→ **EXERCISE MATERIALS**
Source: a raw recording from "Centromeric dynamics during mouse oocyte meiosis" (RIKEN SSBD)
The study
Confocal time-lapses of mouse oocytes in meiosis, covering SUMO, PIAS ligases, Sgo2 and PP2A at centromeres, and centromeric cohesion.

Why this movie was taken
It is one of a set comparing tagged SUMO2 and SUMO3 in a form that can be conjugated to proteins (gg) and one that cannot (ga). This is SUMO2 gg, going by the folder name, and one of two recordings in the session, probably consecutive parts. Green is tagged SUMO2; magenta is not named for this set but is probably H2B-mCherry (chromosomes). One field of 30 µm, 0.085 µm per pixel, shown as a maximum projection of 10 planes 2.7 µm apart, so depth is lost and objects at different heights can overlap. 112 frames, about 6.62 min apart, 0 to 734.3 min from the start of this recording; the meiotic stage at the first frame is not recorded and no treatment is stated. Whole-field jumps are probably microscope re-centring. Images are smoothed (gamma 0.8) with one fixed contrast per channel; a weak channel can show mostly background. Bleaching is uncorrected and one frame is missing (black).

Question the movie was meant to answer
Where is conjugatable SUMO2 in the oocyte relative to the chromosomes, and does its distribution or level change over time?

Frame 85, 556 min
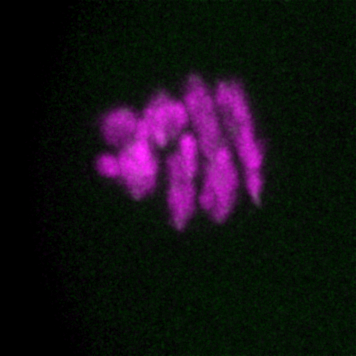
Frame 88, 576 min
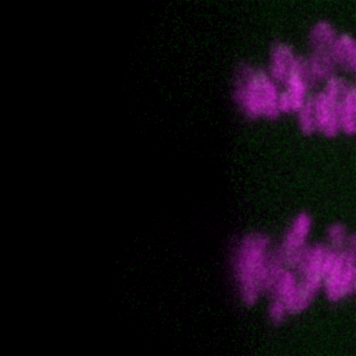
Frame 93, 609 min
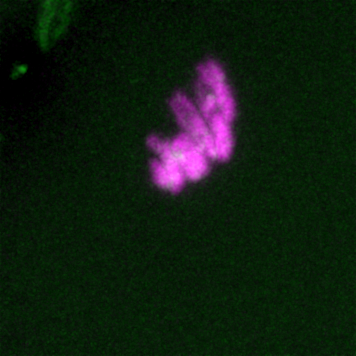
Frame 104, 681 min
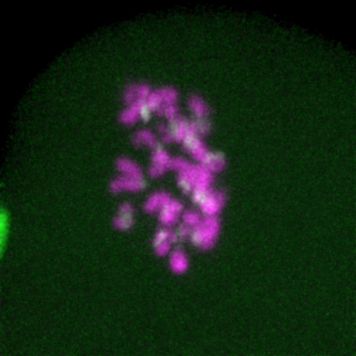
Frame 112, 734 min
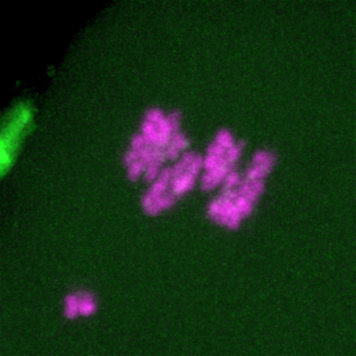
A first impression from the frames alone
Chromosomal SUMO2 is lost even from the dyad that has not aligned. Seen: pale SUMO2 foci remain on many dyads at 681-688 min and fade by 734 min, while cytoplasmic SUMO2 keeps rising. The two-lobed dyad about 10 µm from the band at 734 min shows no clear focus either, nor does the isolated lower dyad at 708 min. Inference: if attachment or tension at each kinetochore removed SUMO2, the stray dyad should keep it. Oocyte-wide timing, such as cell-cycle-dependent SENP activity or falling ligase activity, would fit better. This qualifies the earlier idea that loss follows biorientation. It rests on one or two chromosomes, and the coarse z-spacing could miss a focus.

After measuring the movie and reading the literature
SUMO2 spots fade even on an unaligned chromosome
In one mouse egg filmed after its first division, the SUMO2 spots on the chromosomes faded over about an hour, and three of three chromosomes lying away from the main group lost most of their signal before joining it, so reaching the group is not what removes SUMO2.

The tests that would settle this, a kinetochore or microtubule marker and nocodazole after polar body extrusion, are absent from these files. So the cause of the loss is untested.

Tagged SUMO2 accumulates on the retained chromosomes after anaphase I (around frame 87), forms spots, and then fades. In L23 the chromosomal signal relative to red falls from 0.264 to 0.059 between frames 102 and 112, while cytoplasmic SUMO2 rises and red does not fall, so bleaching is not the reason. The same set-wide fade occurs in L21, so in 2 of 2 oocytes that can show it.

The question is whether each chromosome loses SUMO2 because it joins the band. In L23, 3 of 3 dyads lying off the band had fallen to 0.033 or less by their last measured off-band frame. The farthest came from a pair with clear spots at frame 106 and ended at 0.021-0.022 at 8-10 µm from the rest, with a peak close to what empty cytoplasm gives. Its mean is still above cytoplasm, and its identity was linked by eye across stage jumps and one frame almost out of the field. In L21 the off-band dyad was dim at frame 90, but the band was nearly at background too and no earlier spot could be traced to that dyad, so this adds little.

Several results limit the claim. One upper dyad kept band-level signal at frame 109, and another lower dyad was near it at 107. The far dyad reads below the band, but overlap in the projection can brighten clustered chromosomes: in L21 at frames 40-50 clustered bivalents read more than twice isolated ones. I therefore do not claim that it lost SUMO2 first. L21's open ring at half-loss may be a plate seen end-on. Half-loss comes 119 and 99 min after anaphase I, but the peak differs more, 99 and 53 min, which argues against a strict timer. In meiosis I, isolated bivalents lose early SUMO2 in 2 of 3 oocytes measured.

Reaching the band is thus not required for loss in this oocyte. Biorientation is probably not required either, but attachment to one pole remains possible, since the far dyad later moves back towards the band.

The likely source, Ding and colleagues 2018, could not be read and probably shows the rise and fall. The nearest paper opened reports tension-linked loss of Sgo1 SUMOylation in yeast. What is left as new is the comparison with off-band dyads.

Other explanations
1. Biorientation or tension removes SUMO2 from each chromosome. For: the fade overlaps meiosis II plate formation, and yeast Sgo1 SUMOylation drops under tension (PMC8094117). Against: 3 of 3 off-band dyads in L23 fade. L21's open ring at half-loss cannot count as unaligned for certain, as it may be a plate or belt seen end-on. About 20%.
2. Any attachment, or a pull from one pole, removes it. For: the far dyad was low early and later moves back towards the band. Against: top2 keeps band-level signal at 109 while off the band. Not excluded; about 25%.
3. A focus missed between planes 2.7 µm apart. Against: red of the far dyad stays bright (116-136) and green is low in five frames. About 10% for the far dyad; it cannot explain the set-wide fall.
4. Projection crowding brightens the band, so the far dyad only seems dimmer. For: in L21 frames 40-50 isolated bivalents read 0.009-0.016 and clustered ones 0.033-0.039, and peaks are mostly higher in clusters. Against: early frames show little difference and L23 frame 50 the reverse. Not excluded, so I do not claim that the far dyad loses SUMO2 before the band.
5. Bleaching or rising background. Cytoplasm rises by about 10 units while peaks fall by tens. Rejected.

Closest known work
Nearest opened: PMC8094117 (keyword passages). Yeast Sgo1 SUMOylation peaks in prometaphase and is greatly reduced under tension compared with nocodazole. Same question; there one substrate with a tension test, here total tagged SUMO2 without one. What is left as new is only that mouse dyads off the band lose chromosomal SUMO2. It does not contradict yeast, since Sgo2 SUMOylation was not measured.
PMC8013787 (keyword passages): cohesin deprotection at meiosis II needs APC/C, not tension; similar logic, no SUMO passage returned.
PMC12436617 (keyword passages): cites Ding 2018 for SUMO and PIAS after anaphase I; no SUMO timing per chromosome in the passages read.
PMC6138424 (keyword passages): C. elegans oocyte ring complexes disassemble through ULP-1 once E2/E3 leave in early anaphase; different stage and structure.
PMC11496499 (keyword passages): SUMO-2/3 with Aurora B in mouse oocytes by stage; no aligned against unaligned comparison in the passages read.
PMC4616058 (abstract only): SENP3 on mouse oocyte spindles.
PMC8629431 (opened): no match for SUMO.

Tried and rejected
Bleaching, chromatin loss and rising background. Frame percentiles were contaminated by the bright polar body, so it was masked; L21 frames 85-87 have it beside the dyads and are unreliable, but the fall is clear across 84 (0.116) and 88 (0.041). Null patches in cytoplasm and same-shaped band patches were used for single dyads; the same measure finds the visible foci at 105-106. Band patches overlap, so ranks are descriptive, not p values. Dropped after checking: that the far dyad loses SUMO2 before the band (crowding, and top2 at 109); that L21 confirms the stray result; that no plate exists at half-loss in L21; that meiosis I repeats it in every oocyte.
Could processing produce it? Smoothing, gamma 0.8 and maximum projection distort ratios and halves, and a rising projected background hides weak foci. By my estimate, gamma lowers contrast by about 6% over this rise in background, too little for the fall. Contrast is set per movie, so ratios are compared within movies only.

→ **WHAT NEEDS TO BE DONE**
In the data above, find the line containing "Where is conjugatable" and the line containing "Frame 112, 734 min". Copy exactly the stretch from the first through the second, both included, leaving out any picture.

→ **SOLUTION FOR THIS PROBLEM**
Where is conjugatable SUMO2 in the oocyte relative to the chromosomes, and does its distribution or level change over time?

Frame 85, 556 min
Frame 88, 576 min
Frame 93, 609 min
Frame 104, 681 min
Frame 112, 734 min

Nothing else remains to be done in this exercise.